Ileana Hernandez of Manatt Talks About How the Government is Responding to Increasing Healthcare Fraud

With healthcare costs continuing to skyrocket and the uncertainty of how the new presidential administration will handle health care reform and Medicaid, many people are starting to be concerned about the effect healthcare fraud is having.

Ileana Hernandez of Manatt, Phelps & Phillips recently sat down with us to talk about what she views as the greatest areas of fraud in health care today.

She says that one area that has really exploded lately is the fraudulent billing of Medicare, where medical supplies are billed to Medicare but are not actually used. According to Hernandez, this type of fraud has become so prevalent that the government began requiring certain medical supply companies to have better security measures in place, such as requiring their employees to request identification if they see something over a certain dollar amount being charged.

Another area of growing concern is the increased use of pharmaceutical drugs that are not FDA approved but are being used anyway.

“For example, there was a physician who bought an unapproved drug for hepatitis C because he could no longer get access to the medication he needed through his insurance company because it was too expensive. So instead of prescribing something that wasn’t FDA approved, he bought it himself and then just charged his patients for it.”
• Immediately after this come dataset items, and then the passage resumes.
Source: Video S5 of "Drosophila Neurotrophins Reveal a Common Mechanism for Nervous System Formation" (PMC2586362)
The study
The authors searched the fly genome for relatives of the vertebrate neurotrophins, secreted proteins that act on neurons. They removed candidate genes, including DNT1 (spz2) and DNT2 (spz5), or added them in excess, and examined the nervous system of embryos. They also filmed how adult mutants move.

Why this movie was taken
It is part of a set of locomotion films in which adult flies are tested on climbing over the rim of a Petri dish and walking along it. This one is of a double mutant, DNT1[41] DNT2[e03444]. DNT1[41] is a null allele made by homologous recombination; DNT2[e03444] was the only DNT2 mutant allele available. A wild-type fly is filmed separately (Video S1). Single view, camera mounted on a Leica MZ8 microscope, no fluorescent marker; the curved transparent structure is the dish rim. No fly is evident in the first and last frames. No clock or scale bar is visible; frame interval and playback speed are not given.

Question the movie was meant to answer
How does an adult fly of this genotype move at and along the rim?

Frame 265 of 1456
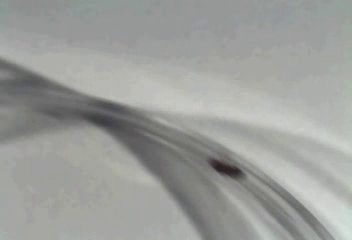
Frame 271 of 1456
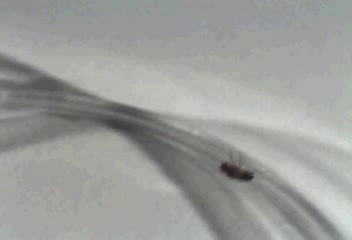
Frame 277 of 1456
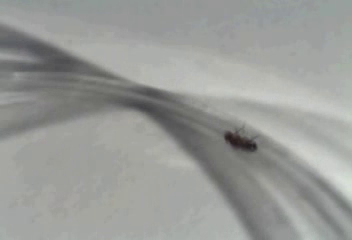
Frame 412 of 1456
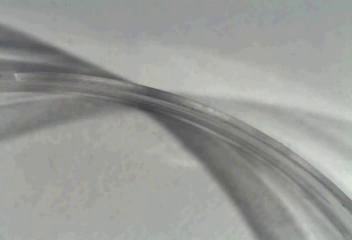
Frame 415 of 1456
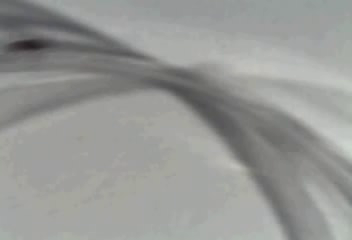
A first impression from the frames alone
The double mutant rocks to and fro across the crest instead of crossing once. Seen: with the dish still, the body swings from the inner side (frame 292, legs reaching up to the edge) to the outer side (frame 333, standing on extended legs). The notes follow it sinking back onto the crest, nearly stalling, and lifting outward again before it walks off. Established: crossing an edge needs left and right legs to bear load on different faces, tuned by load and position feedback. Inference: support from the two sides may be poorly matched or corrected late. Deliberate foothold search on a narrow track is the main alternative. The same animal then holds a steady height on the outer side (458-499), so general weakness or fatigue explains this poorly.

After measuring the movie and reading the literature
Mutant fly rocks across the dish rim
A fly lacking two nerve-growth-factor-like genes tips back and forth while crossing the edge of a dish; the authors had already labelled this film "wobbles", and the normal fly in their control film never crosses the edge, so whether the mutations cause it cannot be told.

The test this finding needs most is missing. The wild-type film shows one steady pass, but on one side of the rim; that fly never crosses. So nothing here can show that the rocking is caused by the mutations.

The rocking itself is real. With the dish motionless, the fly starts 22 pixels inside the rim edge, swings to 5.6 outside at frame 301, sinks to 5.3 inside and almost stalls for nine frames, lifts to 10.6 outside at 334, and returns to 5.6 inside by 361. Its body is 36 pixels long. It rolls between a side view on extended legs and a back view on the crest. The reader missed the last return.

Counting two or more reversals of 6 pixels as rocking, this fly rocks in 2 of 2 still-camera crest passes and 1 of 4 passes along one face. The S8 fly, the other double-mutant genotype, rocks in 3 of 3 crest passes, or 2 of 3 at 9 pixels, and 0 of 2 face passes. Only two of these five crest passes carry the body centre over the edge line more than once; the rest swing mostly on the inner side. Some late S8 swings coincide with changes in the tracked area.

Two results go against a general mutant trait. S6 and S2, both double mutants, do not rock in 2 of 2 crossings each, although they cross partly or wholly head-first. The claim therefore covers two flies, not the genotype.

The cause is untested. Legs are not resolved, one camera cannot separate roll from sideways shift, and there is no clock. Mismatched or late support from the two sides is possible, as are ordinary crest walking, foothold search, and faulty motor wiring. Figure 9 shows misrouted motor axons in mutant embryos, while Figure S6 reports no embryonic muscle defects in either single mutant; neither examines adult legs.

The paper already names the behaviour: Video S5 is titled as a double mutant that "Wobbles", S8 likewise, and the Results list wobbling as a defect. Among other papers I opened, the nearest shows wobblier body placement on flat ground when leg sensation is blocked (PMC3545443). What remains is a measurement and a hint, in two flies, that rocking belongs mostly to the crest. Table S4 and Text S1 were unavailable.

Verdict: a confirmed observation, already in the source paper, with its cause open. Filming wild-type flies along the crest and counting swings per pass would settle the first question.

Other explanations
1. Ordinary crest walking: feet on two faces set at an angle swing any fly's centroid in this view. For: crest passes rock more than face passes; no wild-type crest pass exists. Against: the authors state wild type does this without difficulty, without measurement. About 0.4. 
2. Deliberate foothold search or choosing a face. For: stall at f313-322; repeated side changes. Against: no probing leg resolved, so untested. About 0.2, overlapping rival 1. 
3. Motor wiring, muscle or synapse. For: motor axons misroute in DNT1 DNT2 mutant embryos (Figure 9); authors suggest targeting, muscle or synapse. Against: embryonic muscle defects 0 of 15 (DNT1) and 0 of 8 (DNT2) (Figure S6); embryos say little about adult legs. About 0.2. 
4. Dish or camera motion, or tracking. Excluded for f283-370; below 0.02. Some late S8 swings (f667-691) coincide with changes in mask area, so their exact size is uncertain.

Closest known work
Nearest: PMC2586362 (opened, source): same film, same behaviour, named as wobbling. Left over: the offset trace, the extra return and the crest-versus-face contrast in two flies. 
PMC3545443 (opened): flies with leg sensory feedback blocked keep a tripod gait but have wobblier body placement; flat ground, different genotype. 
PMC8209334 (opened): side mutants with misrouted leg motor axons walk without coordination and climb less; no rim test. 
PMC3790821 (opened at matched passages): DNT1, DNT2 and Spz at the larval neuromuscular junction; no adult rim walking in those passages. 
PMC4891706 (not opened, abstract opening): gap climbing in flies.

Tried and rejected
Dish motion as cause. S1 as a direct control (never crosses); its one listed turning point follows three frames in which the tracker held the shadow. First S8 trackers missed part of pass 1 and caught reflections (an apparent +24 px excursion in pass 2 disappears in a check, range -1.5 to +9.9). My earlier wording that S8 simply rocks across the crest on its leftward passes was too broad: pass 3 stays on the inner side (-22 to -1) and pass 5, rightward, rocks weakly (-10 to +4). Main-film turning points after f1243 are not used (rim-fit inliers 0.78). Real-time swing rate not computed (no clock, repeated frames).

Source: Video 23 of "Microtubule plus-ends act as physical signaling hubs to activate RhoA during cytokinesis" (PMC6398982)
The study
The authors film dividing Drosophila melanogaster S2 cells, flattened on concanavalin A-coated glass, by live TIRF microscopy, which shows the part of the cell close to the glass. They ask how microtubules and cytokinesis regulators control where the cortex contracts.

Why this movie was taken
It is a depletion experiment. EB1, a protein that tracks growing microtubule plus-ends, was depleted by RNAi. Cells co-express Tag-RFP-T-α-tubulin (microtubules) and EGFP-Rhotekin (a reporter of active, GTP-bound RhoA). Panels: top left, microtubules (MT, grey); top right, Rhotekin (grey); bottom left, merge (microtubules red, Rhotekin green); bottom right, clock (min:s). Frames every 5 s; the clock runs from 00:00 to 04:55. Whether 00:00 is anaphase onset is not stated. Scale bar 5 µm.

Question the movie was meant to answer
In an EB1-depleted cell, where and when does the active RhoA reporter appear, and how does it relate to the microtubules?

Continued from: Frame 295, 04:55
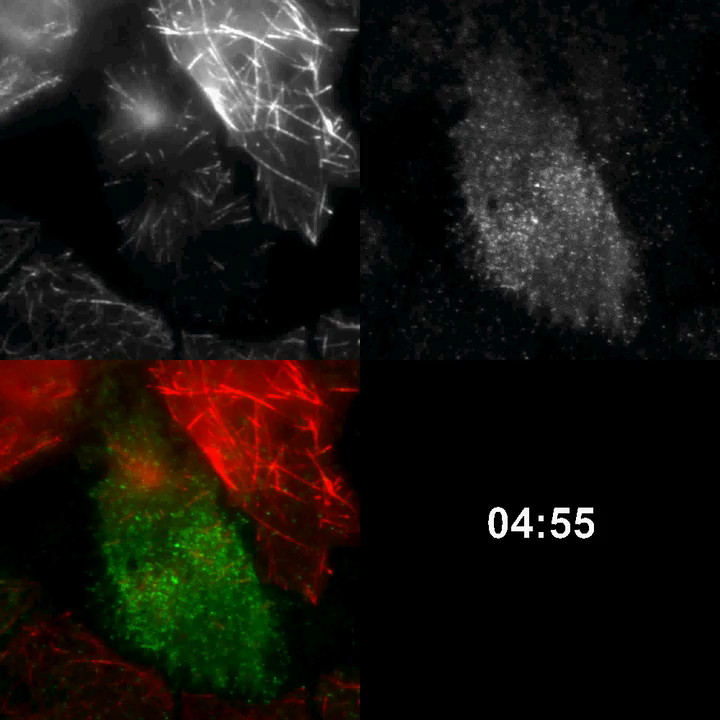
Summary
Dividing animal cells activate RhoA through Ect2 (Pebble in flies) at the equator, partly under microtubule control, to build the contractile ring. Here, active RhoA is already spread over the basal cortex at 00:00 and densest in a central zone about 7 µm long. That width does not change, but the zone's contrast with the cell's ends rises from about 1.8-fold to about 2.5-fold by 03:20. Total Rhotekin falls steadily, probably by bleaching. A bias toward the large neighbour strengthens at 01:30 to 01:50 and again around 02:45 to 03:25; from about 03:30 two patches are of similar strength and stay so to the end. Microtubules rearrange within about 30 s, whereas many Rhotekin puncta stay in place for a minute or more. The narrow-end aster bundles by 02:55, splays by 03:25, loses many rays by 04:15, and its centre shifts about 1.5 µm toward the narrow end between 02:50 and 04:55. A second pole probably lies deeper at the broad end. Several one-frame losses of tubulin signal (such as 00:45, 01:20 and 04:30) are imaging effects. The outline changes only slightly, with no narrow band or clear furrow.

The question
In this EB1-depleted cell, active RhoA is present from the first frame and stays in a broad zone over the mid-cell microtubules (00:00 to 04:55). It does not build up at the cell margins, where astral tips end, or along the aster at its densest (02:55). In another movie of the study, a control cell with the same markers (Video 7), Rhotekin at the margins rises from about 0.7 to 1.2 times the interior by 02:28 after anaphase onset, and an equatorial zone is visible by about 05:30 to 06:30. Here the margin stays near 0.7 throughout. The cell therefore lacks the early tip-associated patches but keeps a central bias, which fits EB1 being needed for activation at cortical tips more than for a midzone signal. The missing narrow band is weaker evidence, since the movie lasts under 5 min, anaphase onset is not stated, depletion is not measured, and these are single cells.

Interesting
1. Astral and mid-cell microtubules differ in their association with active RhoA. In another EB1-depleted cell of the study (Video 22), the centralspindlin subunit MKLP1 still gathers in a band across mid-cell, so a midzone supply could sustain the central zone here; polar cortex may also be less responsive. I am fairly sure of the difference and unsure of the cause. Filming MKLP1 with Rhotekin in the same EB1-depleted cell, then inhibiting Aurora B, would test this.

2. The central zone could be early equatorial activation or left over from mitosis. In human cells Ect2 activates RhoA from prophase to drive rounding, before RacGAP1 moves it to the midzone at anaphase (PMC3763371). Long-lived puncta and a fixed dimmer gap could also reflect glass contact. An MKLP1-depleted cell (Video 26) shows a more even signal, which favours real equatorial bias; my confidence is moderate. A membrane marker for ratio imaging and a chromosome marker for anaphase onset would separate these.

3. The narrow-end pole moves away from mid-cell while the cortical puncta stay put. Spindle elongation would explain this, and so would a tilting spindle. I am fairly sure of the movement and unsure of the mechanism. Centrosome markers filmed in three dimensions, with and without EB1, would test this.

It’s cases like this that Hernandez says the government is starting to take more seriously. “The feds are paying a lot of attention to physicians who order off-label drugs and supplies because there have been several recent prosecutions in medical device cases, where physicians have been criminally prosecuted for ordering something off-label, but billing Medicare for it.”

“There are some key areas of fraud that are emerging now,” Hernandez said. “The government is paying attention to them and starting to prosecute people in these areas aggressively.”

When asked what physicians need to know about fraud, she emphasized that they need to be very careful when ordering off-label drugs or supplies. “I would advise them not to do it unless there are extenuating circumstances.”

She also suggested that doctors review their insurance coverage for drugs and supplies regularly to identify when there is a problem with coverage quickly.

“You need to know that if patients come in who are having trouble affording their drugs or supplies, that you can get them some assistance. You don’t want your patient telling you they’re coming back because they can’t afford the medication, but then you have no way to help them.”

Hernandez pointed out that the government is also very serious about physicians who are not treating enough patients to maintain their financial stability, which makes them more likely to do something illegal. “The physician comes in and says ‘I need money because I’m about to lose my home or go bankrupt,’ so they enter into some sort of agreement,” Hernandez said. “There’s a lot of attention on physicians who are making this sort of claim. The government is very concerned about people who are in that situation and is paying close attention to them.”

Another area where the government has been stepping up its efforts recently is civil monetary penalties and exclusion, she explained. “It’s a permanent revocation of their ability to participate in Medicare and Medicaid.”

The final area where the government is starting to focus its attention more heavily is with people who provide incentives to physicians or patients for prescribing or purchasing things that are not medically necessary or authorized by law.

Hernandez was quick to point out that even though it might seem like there’s more enforcement taking place, this is not an indication that physicians are under greater scrutiny. “The government always could do what they’re doing now; they’ve just decided to be more proactive about it.”